A way around this is to use a “borrowed memory” model for serialization where the application layer first borrows a buffer from the presentation layer and uses this memory to serialize and then push for transmission. This allows us to abstract where the true ownership of this memory is and it can be something that we borrow all the way down to a DMA buffer (i.e. the application asks to borrow from the presentation which delegates to the transport which delegates to the network which is an abstraction around a DMA buffer for transmission).

pavel.kirienko · July 3, 2023, 5:58pm

But then the memory can be borrowed from the heap just as well, right? Either way some form of memory management would have to be implemented regardless of which component provides it.

scottdixon · July 3, 2023, 6:16pm

That is correct. The most bare-metal example would be where you had enough DMA to buffer N messages and any attempt to borrow more than N buffers for serialization would result in the borrow method failing. Applications would have to handle this as a buffer overflow error returned from libcyphal. In posix systems a copy is unavoidable since there is no way (that I know of) to borrow memory from a posix queuing discipline. This means the application would be borrowing from a fixed process memory buffer that was flushed with each run of the tx execution discipline. It is possible to implement this in a way that makes the tx execution a no-op where one can be guaranteed that a call to the posix send does not block. The network layer implementer can make this choice without affecting the layers above.

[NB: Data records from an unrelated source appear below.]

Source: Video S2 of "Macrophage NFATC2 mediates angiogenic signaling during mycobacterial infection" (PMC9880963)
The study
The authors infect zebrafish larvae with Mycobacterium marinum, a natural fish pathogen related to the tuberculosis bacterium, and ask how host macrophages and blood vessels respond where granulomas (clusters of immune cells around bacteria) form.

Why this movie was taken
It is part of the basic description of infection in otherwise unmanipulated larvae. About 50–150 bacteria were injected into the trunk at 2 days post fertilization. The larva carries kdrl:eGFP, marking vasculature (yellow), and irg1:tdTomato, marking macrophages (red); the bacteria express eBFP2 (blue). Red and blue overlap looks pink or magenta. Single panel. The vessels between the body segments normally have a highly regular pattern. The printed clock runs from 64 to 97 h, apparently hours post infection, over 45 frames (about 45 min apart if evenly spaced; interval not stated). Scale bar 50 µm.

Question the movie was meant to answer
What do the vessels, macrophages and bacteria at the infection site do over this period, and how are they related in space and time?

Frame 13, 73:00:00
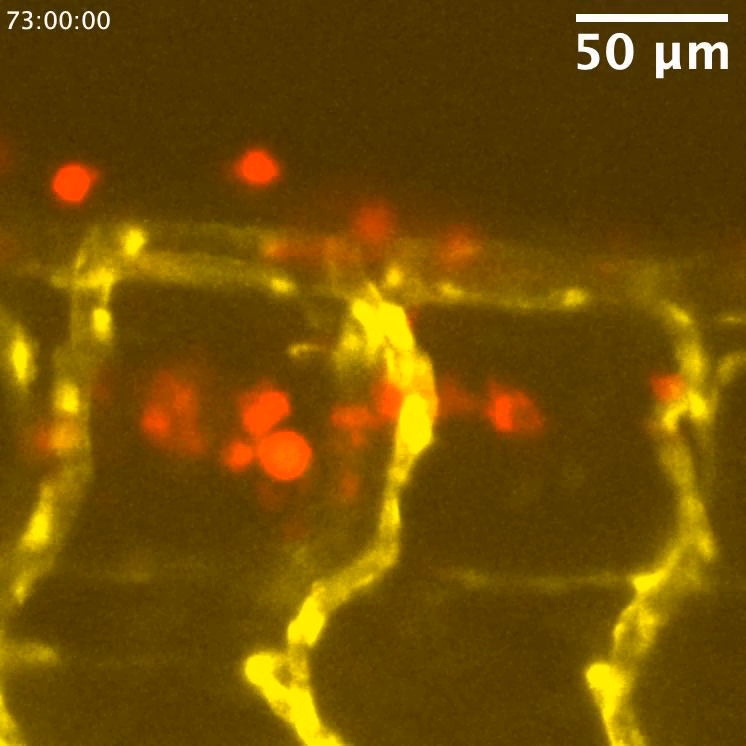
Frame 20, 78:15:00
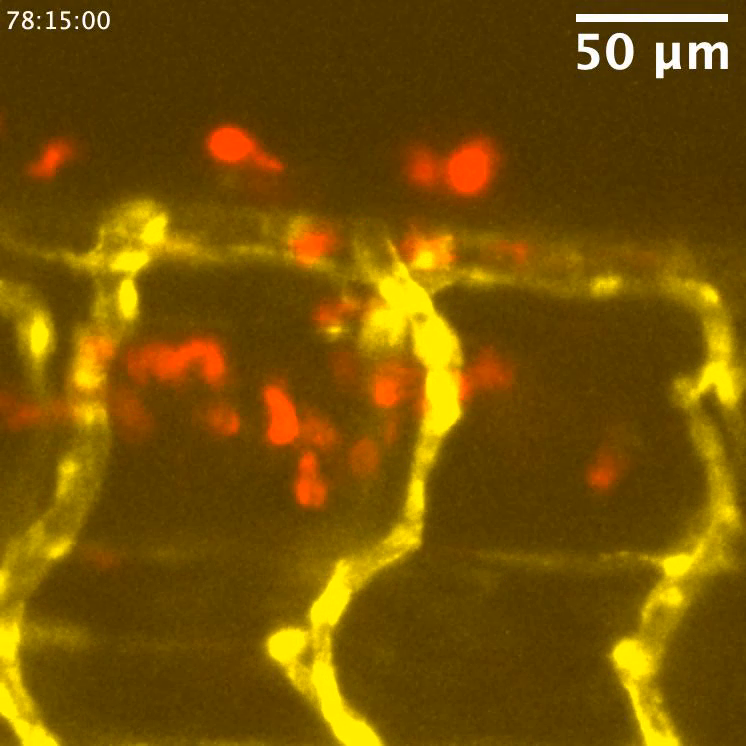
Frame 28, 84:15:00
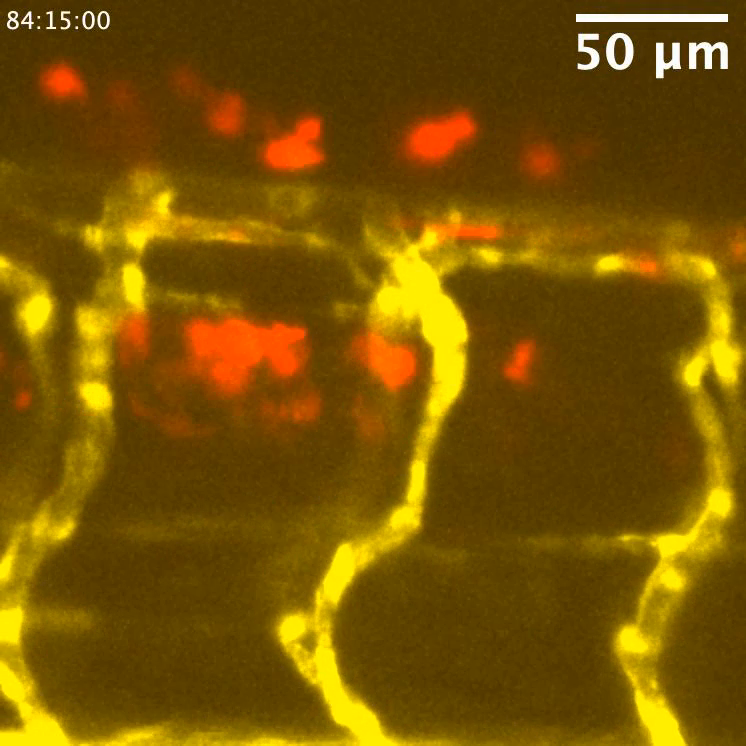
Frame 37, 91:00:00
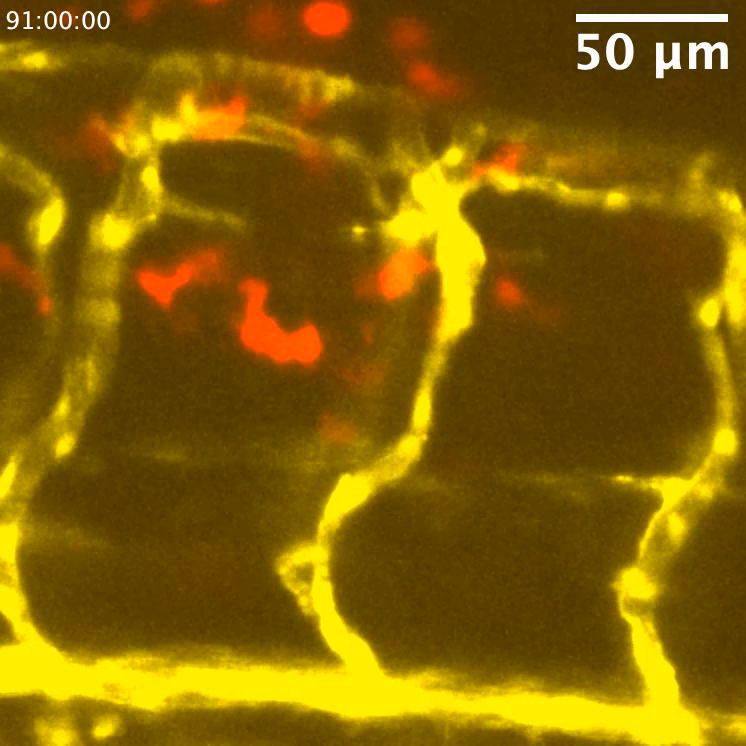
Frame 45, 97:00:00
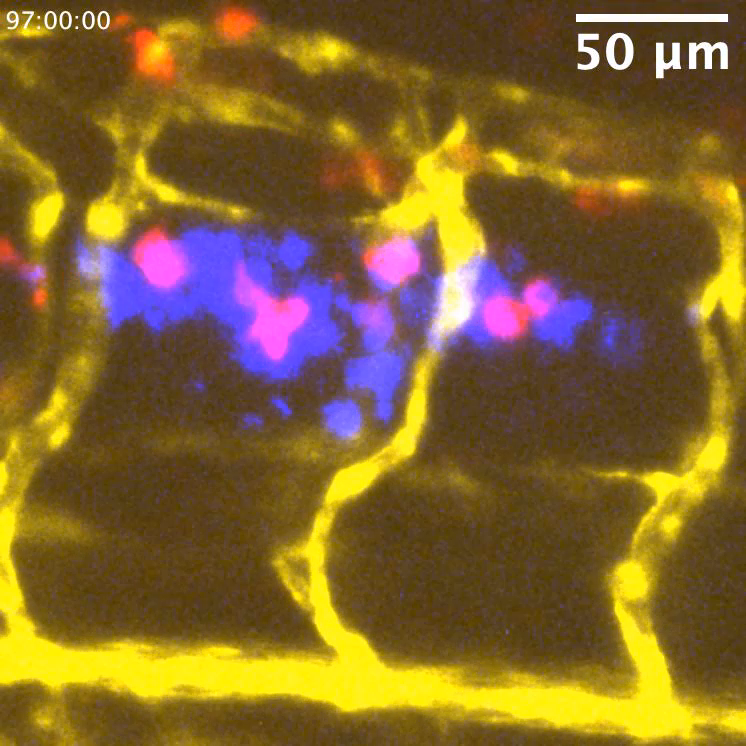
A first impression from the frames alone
Two facing endothelial processes approach along one line and a faint thread finally seems to span the gap. Seen: a short kdrl:eGFP process on the middle vessel and a later one from the far-side vessel lie at the same dorsoventral level. The far-side one is about 30 µm long by 80:30, then changes little in length while it brightens and its base broadens. Fine filaments and a faint thread appear across the gap only from about 94:45. Inference: paired ectopic sprouting toward anastomosis across an infected segment, with tip exploration continuing while the main processes stand still. The match in level suggests a shared track or a shared cue between the vessels. The movie has no uninfected trunk, and no lumen or flow is shown.

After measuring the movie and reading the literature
Two vessel sprouts face across an infected segment
In one infected zebrafish larva, two neighbouring blood vessels each grew a short sprout facing the other along the upper edge of the bacterial mass, stayed about 27 micrometres apart for some 16 hours, and then showed a very faint thread in the gap that is not proven to be a connection.

What could not be tested comes first. This is one pair of sprouts in one larva. There is no uninfected movie, no second vessel movie, no z-stack and no junction or flow marker, so neither the cause nor any joining is shown.

Two neighbouring intersegmental vessels make extra processes pointing at each other just above the bacterial mass. The right one begins at about 66-68 h and stays short. The left one is absent in all 16 frames before 76 h and reaches about 30 µm by 80:30. From then their tips lie within 1.5 µm of one level in 20 of 24 frames.

They do not approach each other after that. The gap is 24-30 µm in 22 of 22 frames from 80:30 to 96:15, with no trend; only the last frame is shorter, at 21 µm. The left process mainly brightens and its base widens, and other vessels brighten too.

The thread is faint. A straight-line test was negative because it sags. A path search beat all 11 comparison paths in 6 of the last 6 frames. In the centre of the gap, away from the bright tips, it did so in 5 of 6, with frame 41 failing. Against this, 4 of 18 earlier frames also passed in the centre, about 1.5 being expected by chance, so the start of the thread is uncertain. Its colour fits eGFP and not macrophages. At 4-7 grey levels above background and weakest in the middle, it is not shown to be continuous.

The best reading is infection-associated ectopic sprouting with late, thin tip extensions. At the same level the right-hand segment, with fewer bacteria, has no ridge in 44 of 45 frames and only a 10-pixel one in the other. In Fig. 1A the one infected trunk has dorsal cross-vessels and the one uninfected trunk has none. The main rival is normal sprouting, reported to end in fusion with the next vessel; deeper horizontal lines are present here from the start. A shared track is not needed, since both sprouts could follow one bacterial edge.

The paper reports angiogenesis from this movie and its stills show both processes, but in the passages read it does not describe the pairing, the stationary gap or the thread. Dorsal sprouts that send out filopodia and either retract or join the neighbouring vessel were filmed in flt1 mutants. What remains new is small: the timing and standing gap of one pair in an infected segment. A z-stack and an angiogram past 97 h, with uninfected siblings, would settle it.

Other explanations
(a) Physiological sprouting: PMC5362882 describes normal ISV sprouts that fuse with the following ISV, and a deeper horizontal line is present in the right-hand segment in 45 of 45 frames (42-145 px), probably a normal vessel level (inference). Against: the pair is dorsal, starts late, is absent from the right-hand segment and from the one uninfected still. About 15%.
(b) Thread is autofluorescence, tissue boundary or a deeper vessel coming into focus. For: very dim; vessels brighten overall and tissue moves; scattered earlier positive frames. Against: meets both tips, not visible in aligned averages of frames 1-29. About 20%.
(c) Noise, compression or tip glare. Central-gap test beats 11 of 11 nulls in 5 of 6 late frames; paths are chosen for brightness in thread and nulls alike. About 12%.
(d) Macrophage process or red bleed-through: wrong colour. Under 5%.
(e) Shared track or paired cue: level match is real, but two sprouts following one bacterial edge explain it; onsets differ by about 8 h or more. Not separable.
(f) Left process only coming into focus: faint proximal part first, then the tip extends over about 4 h. About 10%.

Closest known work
PMC5234075 (opened in passages) is nearest in behaviour: flt1-mutant dorsal ISV sprouts filmed with filopodia of 1-20 µm; 45% retract, 55% form a patent sprout, 95% of those joining an arterial ISV; start to anastomosis about 12 h in the example. Differs: genetic cause, no infection, venous origin.
PMC9880963 (source, passages and Figs. 1-4 opened): same larva and setting; shows the sprouts, and complete bridges in another larva; gives no sprout dynamics.
PMC5362882 (opened in passages): same infection model; granuloma-linked and physiological ISV sprouts, the latter fusing with the next ISV; macrophage-aided anastomosis only suggested.
PMC5123865 (opened in passages): ectopic vessels between ISVs beside the spinal cord after radial-glia ablation, absent in controls; no infection.
Left as new: the timing and stationary gap of one facing pair in an infected segment.

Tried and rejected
Straight-line thread contrast: negative because the thread sags. First path test used only 5 nulls and full-length paths; repeated with 11 nulls and the central 40%, where frame 41 failed and 4 of 18 earlier frames passed. My first version said only frame 31 stood out before frame 40; that was too generous and is corrected. First registration script failed. Length from the vessel wall is unreliable late. Video S1 as control: no vessel label. Macrophage bleed-through rejected by colour. Searches gave no infection time-lapse of facing sprouts.

pavel.kirienko · July 3, 2023, 6:29pm

This is neat but I want to call your attention to the fact that there is another case of copying that does not appear to be addressable with this admittedly clever plan of sourcing memory directly from the DMA buffer, and it occurs when the payload is copied from the application-provided buffer containing the source transfer payload (a serialized message) into the buffer allocated for the network frame (e.g., a CAN frame or a UDP datagram). If the stack were allowed to perform calls deep into the lowest layers of the protocol stack during transmission, then it would be possible to avoid copying the payload from the application buffer completely and instead operate on its views. Upon being enqueued for transmission, a network frame would be represented as a set of several fragments (like iov): the header, the payload fragment view, and the footer (depending on the protocol).

I am not actually saying that such direct deep calling is superior — I do see the obvious architectural issues that arise in this design — but it needs to be presented for completeness.